(Exercise data)

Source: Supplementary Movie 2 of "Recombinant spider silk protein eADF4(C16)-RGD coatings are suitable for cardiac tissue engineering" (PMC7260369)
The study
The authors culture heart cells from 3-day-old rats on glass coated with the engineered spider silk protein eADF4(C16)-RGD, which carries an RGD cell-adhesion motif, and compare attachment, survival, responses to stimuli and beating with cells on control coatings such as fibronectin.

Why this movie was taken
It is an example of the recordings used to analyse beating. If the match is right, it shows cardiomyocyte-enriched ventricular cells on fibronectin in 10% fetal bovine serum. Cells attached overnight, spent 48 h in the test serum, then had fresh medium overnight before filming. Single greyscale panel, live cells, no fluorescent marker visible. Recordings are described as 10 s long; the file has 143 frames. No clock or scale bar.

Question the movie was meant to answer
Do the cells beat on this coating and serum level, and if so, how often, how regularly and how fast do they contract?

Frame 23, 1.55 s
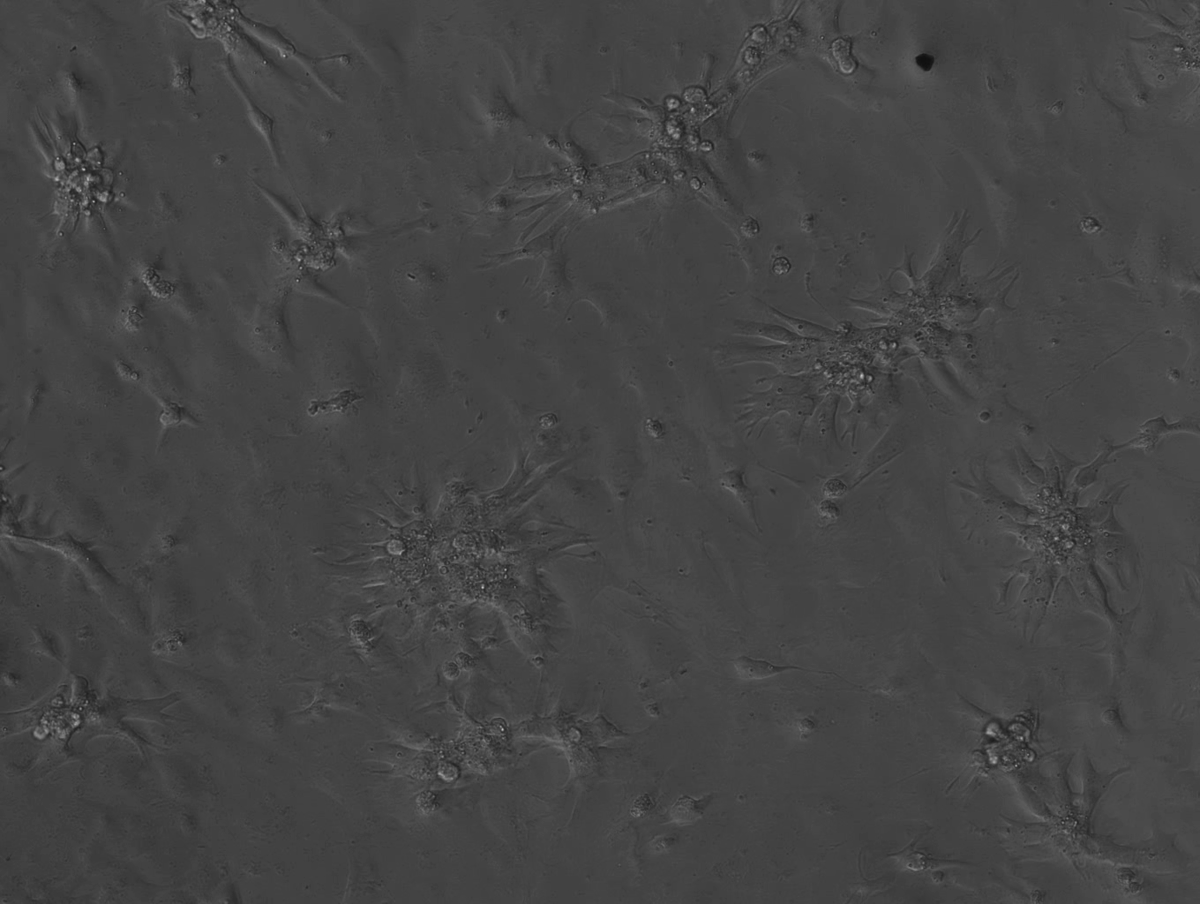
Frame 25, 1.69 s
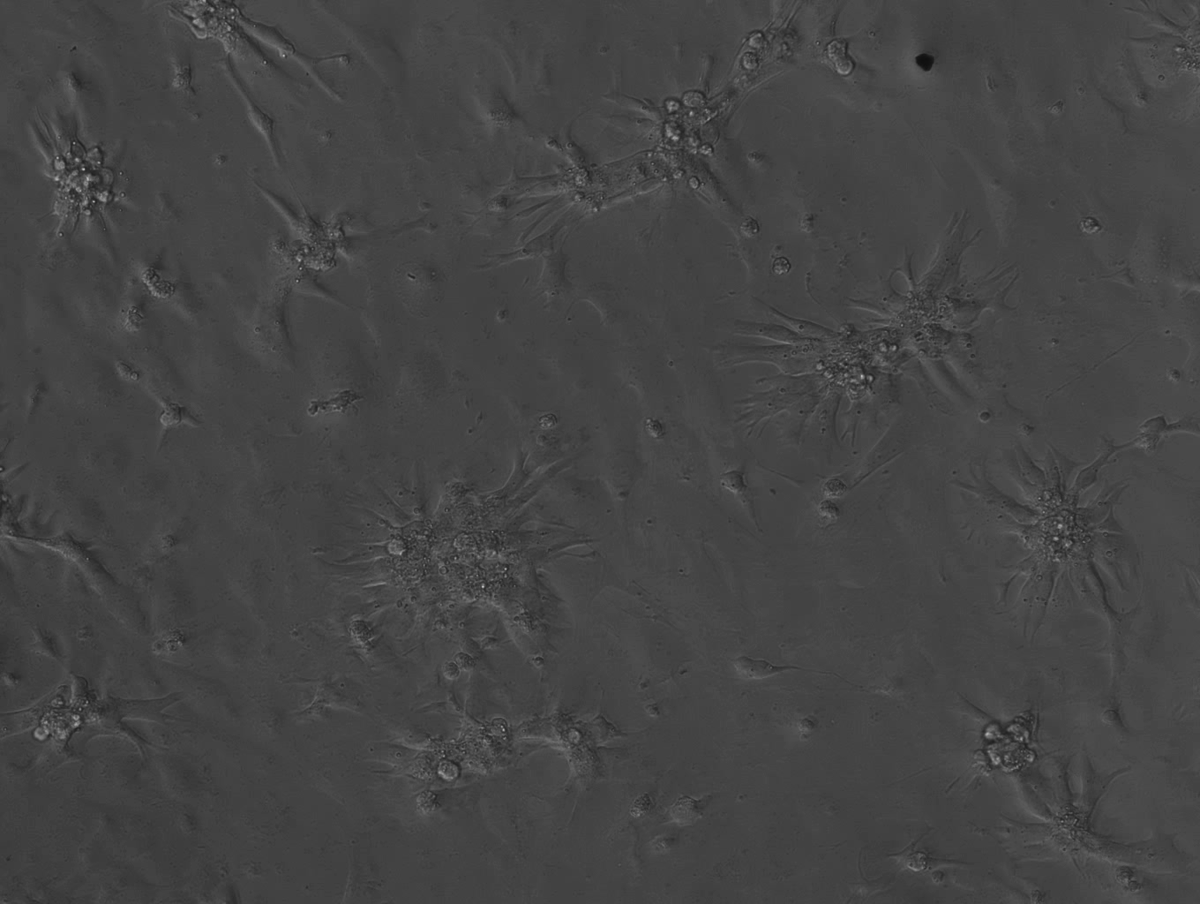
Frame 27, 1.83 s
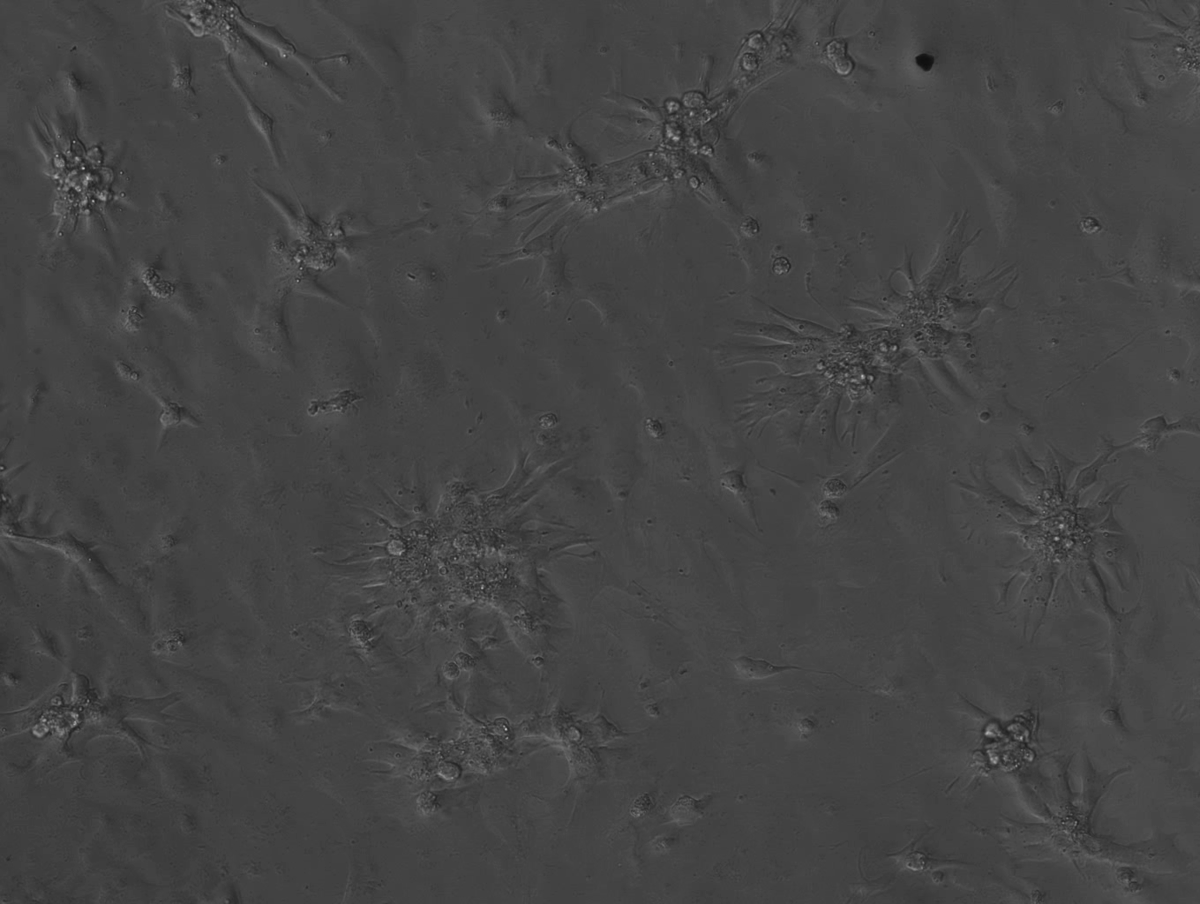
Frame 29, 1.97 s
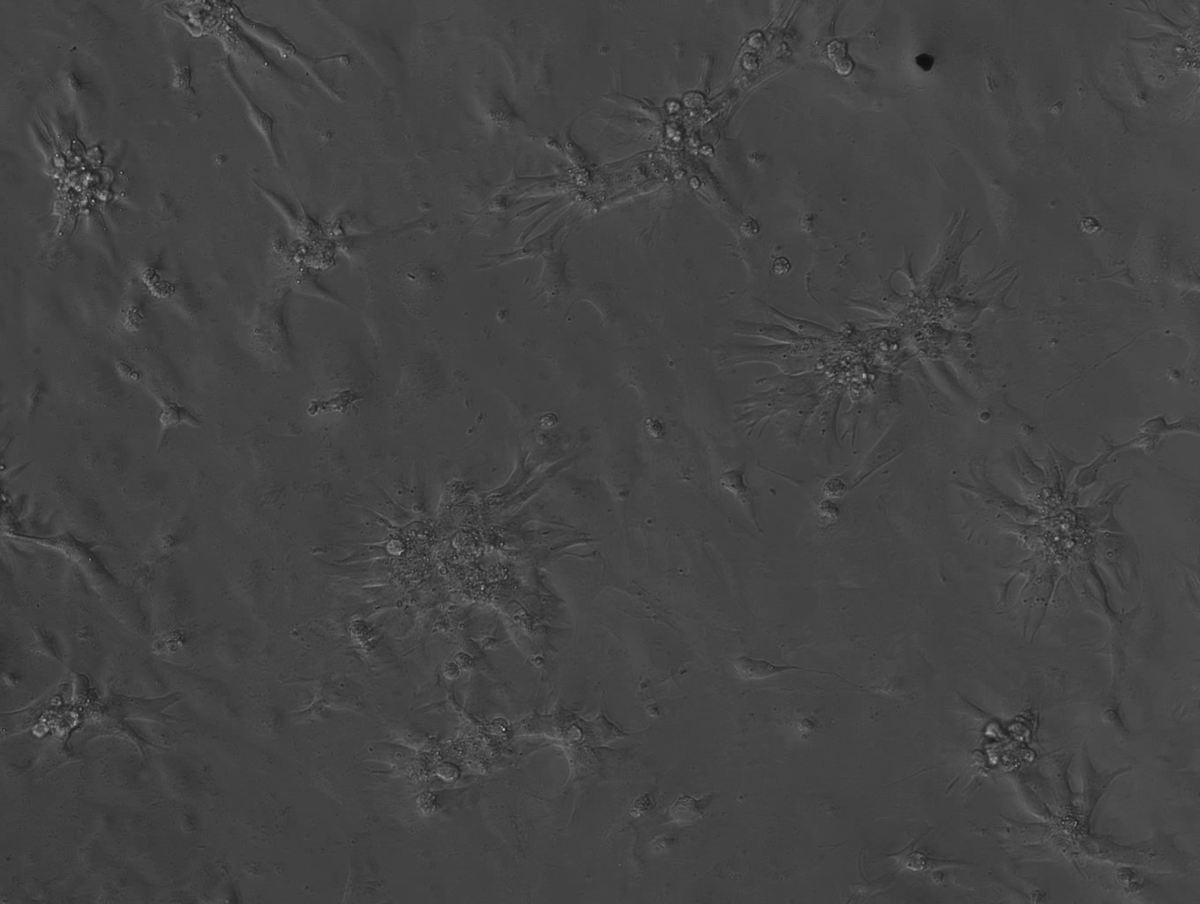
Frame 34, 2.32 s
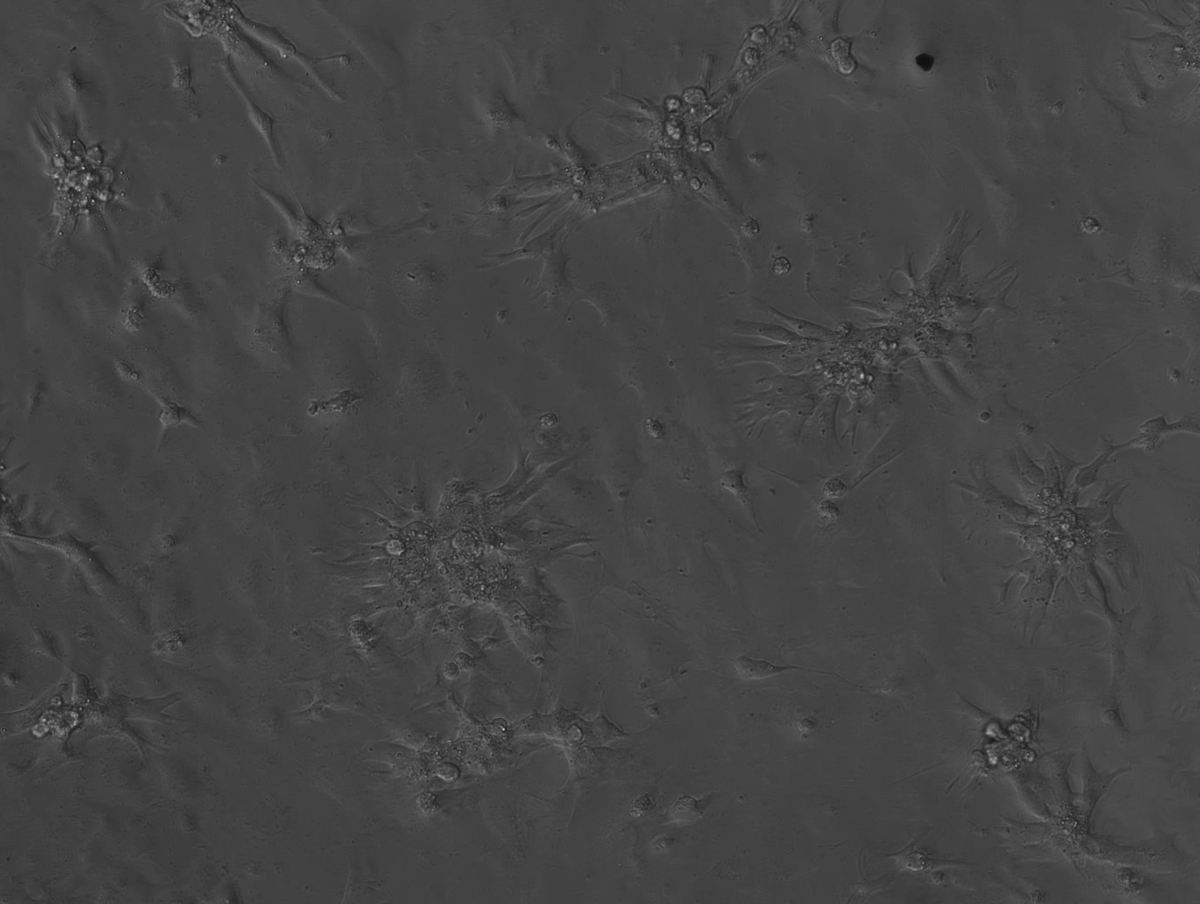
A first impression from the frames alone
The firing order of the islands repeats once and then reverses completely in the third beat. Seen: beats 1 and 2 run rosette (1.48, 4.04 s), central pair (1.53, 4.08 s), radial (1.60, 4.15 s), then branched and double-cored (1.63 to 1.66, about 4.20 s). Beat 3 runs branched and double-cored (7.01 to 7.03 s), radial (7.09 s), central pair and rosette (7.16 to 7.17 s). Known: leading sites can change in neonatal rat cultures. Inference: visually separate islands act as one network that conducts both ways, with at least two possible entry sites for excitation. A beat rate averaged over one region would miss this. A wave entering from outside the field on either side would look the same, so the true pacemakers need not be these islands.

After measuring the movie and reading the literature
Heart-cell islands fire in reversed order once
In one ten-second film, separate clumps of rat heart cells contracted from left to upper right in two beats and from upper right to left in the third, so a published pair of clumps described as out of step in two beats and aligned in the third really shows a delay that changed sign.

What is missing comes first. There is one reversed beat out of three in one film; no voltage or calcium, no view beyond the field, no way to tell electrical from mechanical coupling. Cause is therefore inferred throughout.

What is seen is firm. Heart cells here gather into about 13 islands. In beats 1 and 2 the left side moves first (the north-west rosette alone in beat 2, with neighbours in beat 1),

(End Exercise data)

What is needed :: What is needed is the number of lines in these entries that include the word "protein"; please give it alone.

Solution to this problem :: 2